### MATERIAL FOR THE TASK ###
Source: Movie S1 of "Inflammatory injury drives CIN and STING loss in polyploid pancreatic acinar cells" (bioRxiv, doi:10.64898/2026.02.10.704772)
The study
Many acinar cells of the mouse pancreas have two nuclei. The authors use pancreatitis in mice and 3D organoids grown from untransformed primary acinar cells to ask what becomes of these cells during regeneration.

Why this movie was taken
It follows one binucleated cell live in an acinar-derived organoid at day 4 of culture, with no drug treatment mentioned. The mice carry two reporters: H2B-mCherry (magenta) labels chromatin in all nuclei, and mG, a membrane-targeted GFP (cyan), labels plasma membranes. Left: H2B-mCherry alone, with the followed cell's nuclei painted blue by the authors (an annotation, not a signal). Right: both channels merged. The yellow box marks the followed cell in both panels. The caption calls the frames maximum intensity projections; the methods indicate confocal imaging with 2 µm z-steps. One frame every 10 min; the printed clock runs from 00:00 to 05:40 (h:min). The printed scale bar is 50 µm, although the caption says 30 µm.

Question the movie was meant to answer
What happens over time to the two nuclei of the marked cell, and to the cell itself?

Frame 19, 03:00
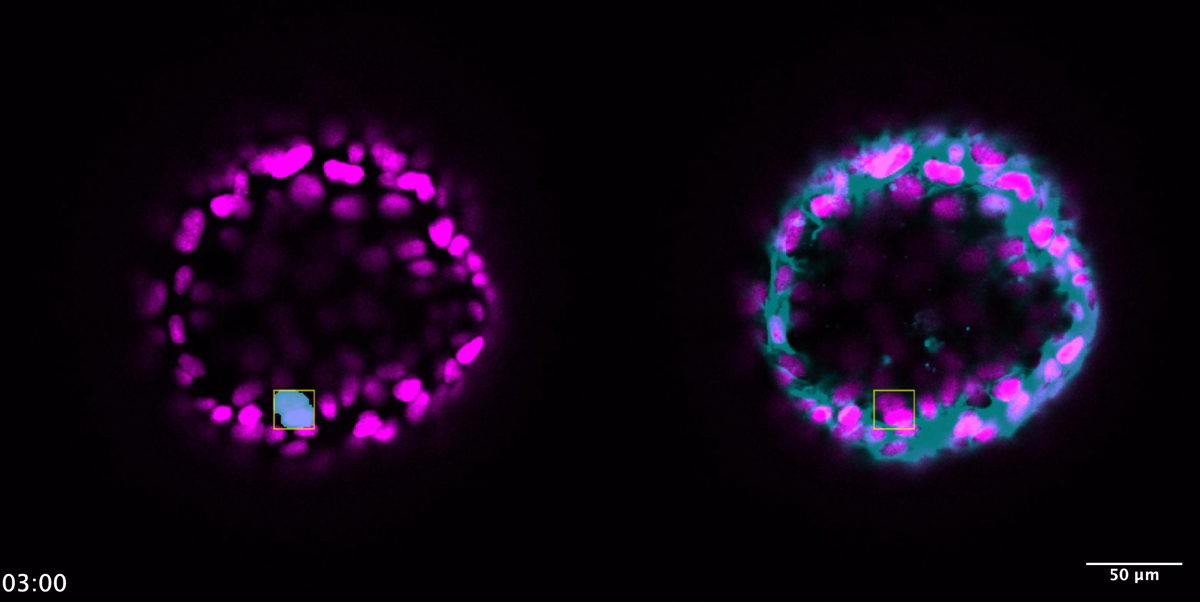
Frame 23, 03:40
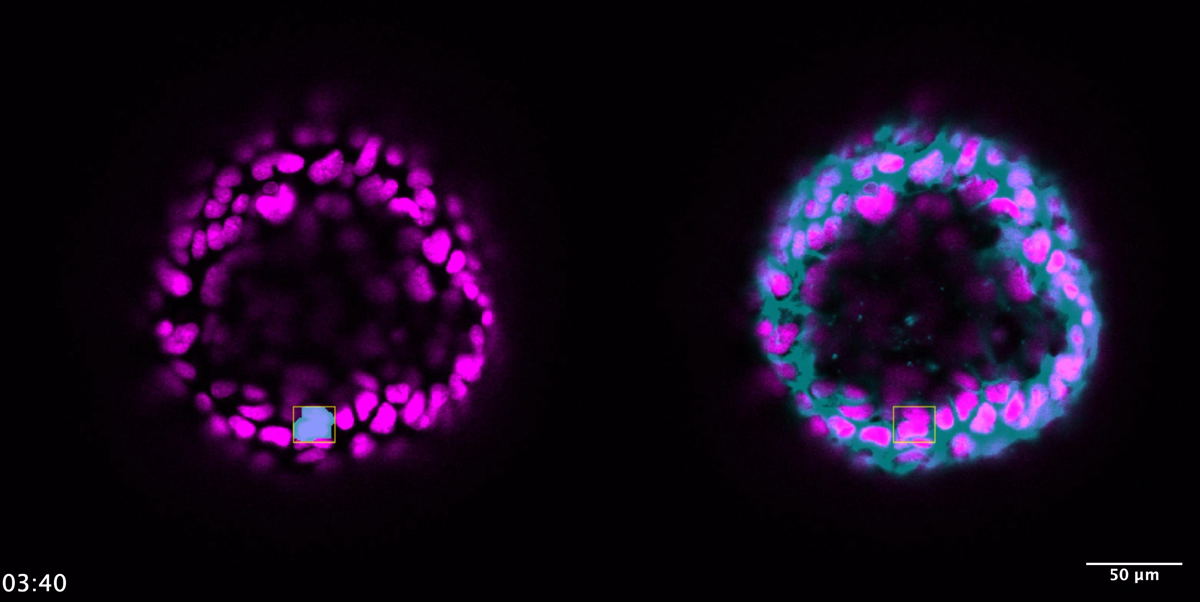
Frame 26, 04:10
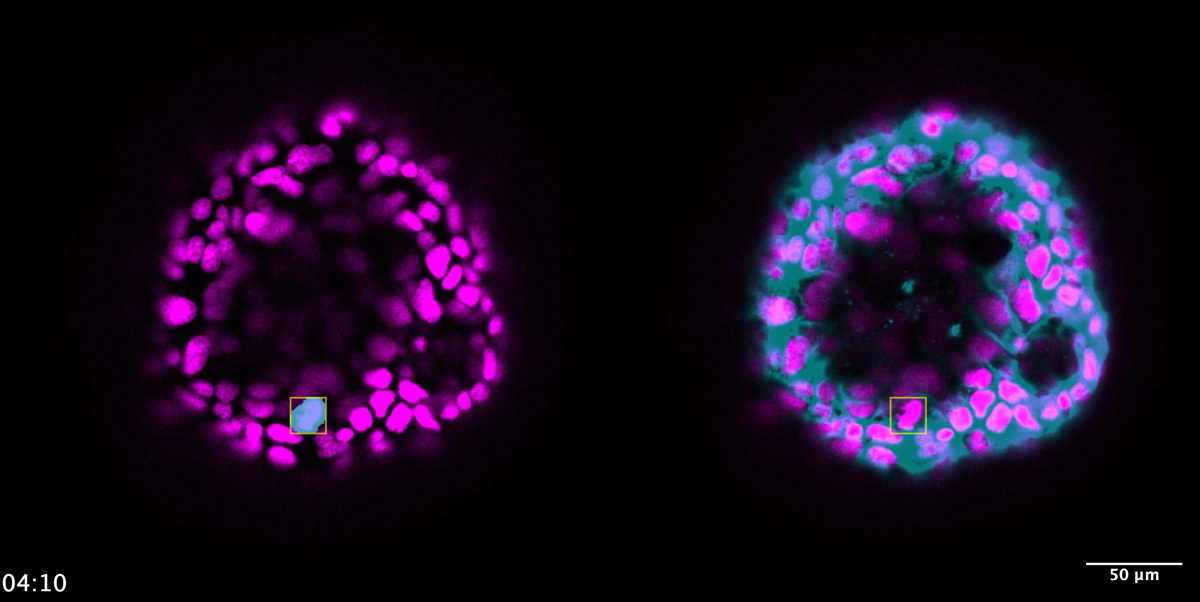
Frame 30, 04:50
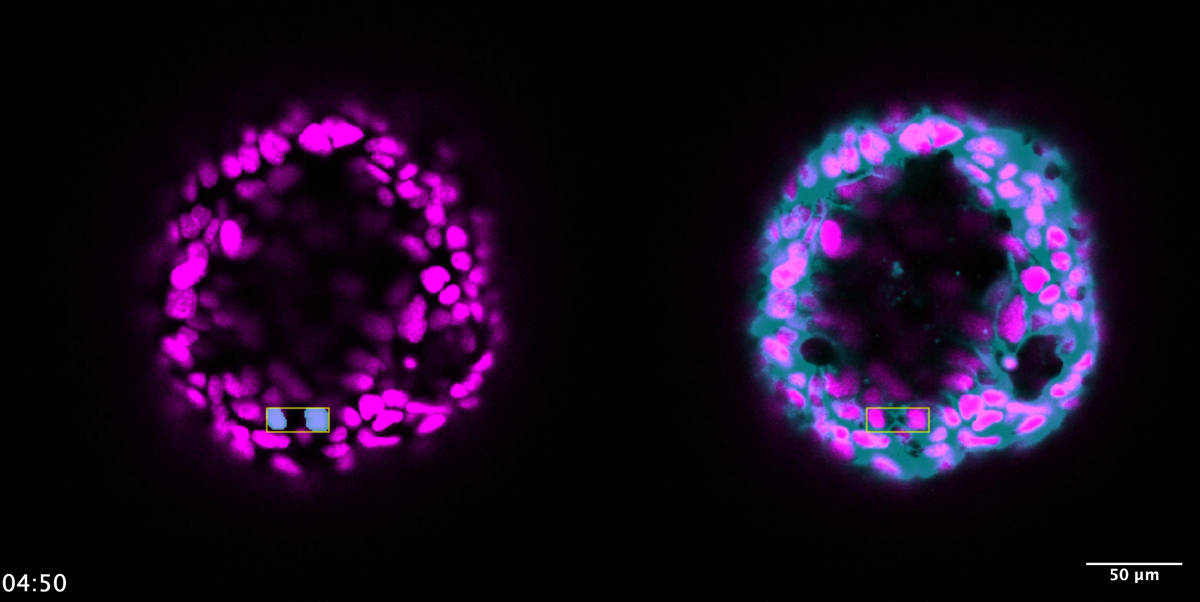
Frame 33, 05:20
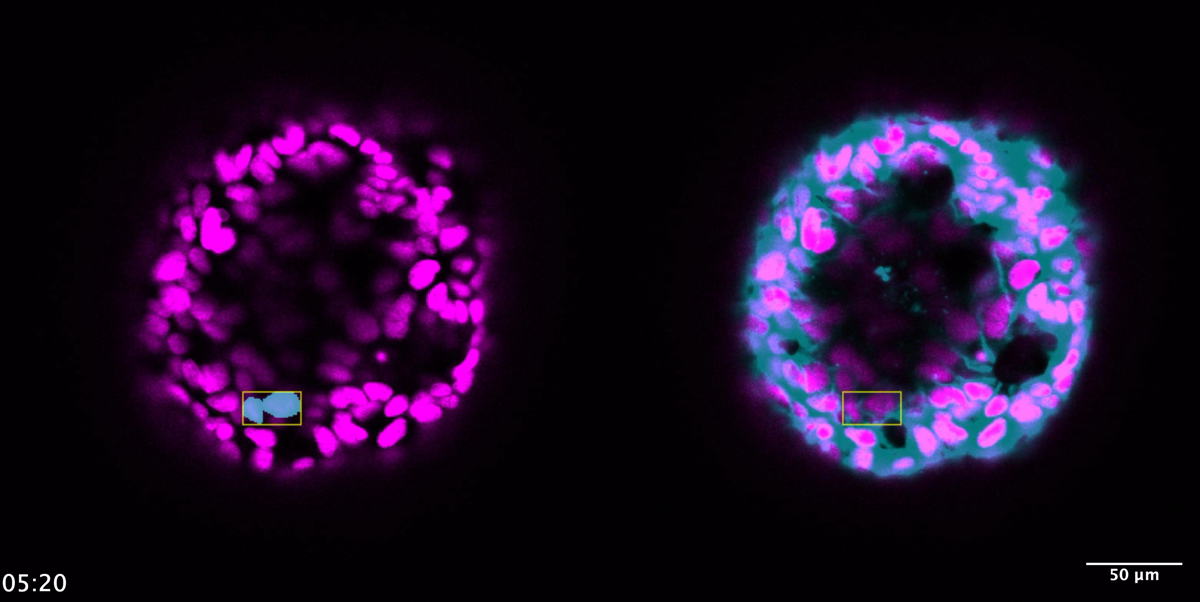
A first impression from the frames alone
Both nuclei of a binucleated cell condense together, share one plate and give two nuclei separated by membrane. Seen: two smooth, touching nuclei (03:00-03:50) become one granular mass at 04:00, a compact bar at 04:10-04:30 and two masses at 04:40. From 05:00 a thin mG line lies between the new nuclei, where none was visible before mitosis. Known: after envelope breakdown in a shared cytoplasm, chromosomes from both nuclei can be captured by one spindle. Inference: the cell leaves the binucleated state as two mononucleated daughters with doubled, mixed genomes. The two nuclei also appear to condense within the same 10 min interval, which fits shared cytoplasmic mitotic control. This is the central event the movie was made to show, so it matters more than it surprises.

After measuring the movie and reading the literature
A two-nucleus pancreas cell divides into two daughters
In a mouse pancreas organoid, the two nuclei of one followed cell give way to a single chromosome plate and then to two nuclei with membrane between them, which is what the authors report for this same cell.

First, what could not be tested. Whether every chromosome of both nuclei enters the plate, whether the genomes mix, and whether each daughter has doubled content need the z-stack, unclipped H2B or marked nuclei. None is in this file. The film also ends an hour after anaphase.

What is seen, in 1 of 1 marked cell, matches the first reader. Two touching nuclei, the upper dimmer, come into focus around 03:00 and overlap in projection by 03:30. At 04:00 there is one granular mass, at 04:10-04:30 one bar (17.6 by 8.7 um at 04:30), and at 04:40 two masses. By eye no other chromatin stays beside the bar in the displayed image.

The membrane reporter agrees, with reservations. Between the original nuclei there is almost no ridge (-5 to +8 grey levels); between the daughters it is 74 at 04:40 and 42 at 05:20. The furrow therefore shows two frames earlier than the reader said. But about 26 of 43 neighbouring nuclear pairs elsewhere also lack a strong ridge, so the missing line does not prove a single cell. A second test, a membrane border around the whole pair, was void because its peaks fell on the printed yellow box. Simultaneous condensation is visible by eye, but only the lower half shows a measured jump in granularity. Plate length is no greater than in an unmarked division.

In the other movies, 6 of 6 traced events in 5 movies go from a nuclear pair to one mitotic figure or spindle. In S6 well-separated nuclei condense together and converge. Only 1 of 6, S4, clearly ends in two lasting separate daughters; S2 and S8 give three masses. These are author-chosen examples and two more S6 annotations were not traced, so no frequency follows.

None of this is new. The text states that both nuclei condense into a single plate and give two mononucleated cells, citing this movie. Figures 1E and 2D show this cell, Figure 1F plots the timing, and Figure S3A shows a furrow regressing in another cell. I did not open Figure 3, which covers the S6 divisions. Bipolar division of binucleated cells has been filmed elsewhere (PMC5355243). The event is real; shared division of this one binucleated cell is the likely reading (88%); genome mixing and doubling are untested; interest as a new finding is low.

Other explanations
1. Two neighbouring cells overlap in projection and only one divides, the other leaving the plane. About 8%. For: unequal brightness, 2 um z-steps with a 20x objective, organoid rotating through focus, weak membrane test. Also, marked anaphase masses are 12.9 and 10.9 um long against 12.7 and 11.2 um in an unmarked division, so size does not show a doubled set. Against: by eye no nucleus is left beside the plate at frames 26-28; authors annotated both nuclei from their data.
2. One lobed nucleus rather than two. About 4%. For: overlap from frame 22. Against: two unequal bodies at frames 18-21 and two outlines in Fig 1E.
3. Later furrow regression, a different outcome compatible with the main explanation. Not excluded after 05:40: the nuclei come closer at frames 32-35 and the paper shows regression in another cell (Fig S3A). A ridge persists to frame 33 (excess 42).
4. Painted mask or display artefact. Rejected as cause of the sequence: it is seen in the unpainted panel. Clipping does limit intensity measurements.

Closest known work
Nearest: the source preprint 10.64898/2026.02.10.704772 (opened passages and figures): same cell, same conclusion. What is left as new: nothing of biological weight, only a furrow time of 04:40.
PMC5355243 (opened): long-term live imaging plus FISH of human bronchial and mesothelial cells. Same: binucleated cells divide bipolarly or multipolarly. Differs: cell lines, binucleation raised by asbestos.
PMC7843634 (opened): proliferating polyploid hepatocytes; serially transplanted tetraploids are mostly mononucleated, naive ones differ. Differs: liver, no live plate shown in passages read.
PMC9409051 (opened): review of hepatocyte polyploidy, background.
PMC3192148 (opened): ploidy and centrosomes of binucleated hepatocytes by FISH, fixed cells.
PMC7994546 (abstract only): ploidy dynamics in liver.
Searches 22-25, 35 and 36 returned no other pancreas movie of this event; that covers six searches of open-access titles and abstracts only.

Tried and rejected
- Continuous membrane border around pair and plate: withdrawn, the peaks coincide with the top edge of the printed box.
- Ploidy from H2B area or intensity: clipping and focus prevent it; plate lengths do not differ from an unmarked division, though that division may itself have begun with two nuclei.
- Missing membrane as proof of binucleation: fails as a specific test, 26 of 43 control pairs also lack a strong ridge.
- Synchronous condensation: measured in one half only; supported by eye in 2 of 2 traced S6 events.
- Unmarked division, upper right, frames 11-14: two touching nuclei, multi-lobed figure, two plates. A possible second case, but a faint line between the nuclei at frame 12 and focus changes leave its origin open. Not counted.
- Lower-left unmarked division, frames 12-15: origin unclear. Not counted.
###
Work out how many lines of the material include "mice", then report only that count.

## ANSWER TO THIS EXERCISE
2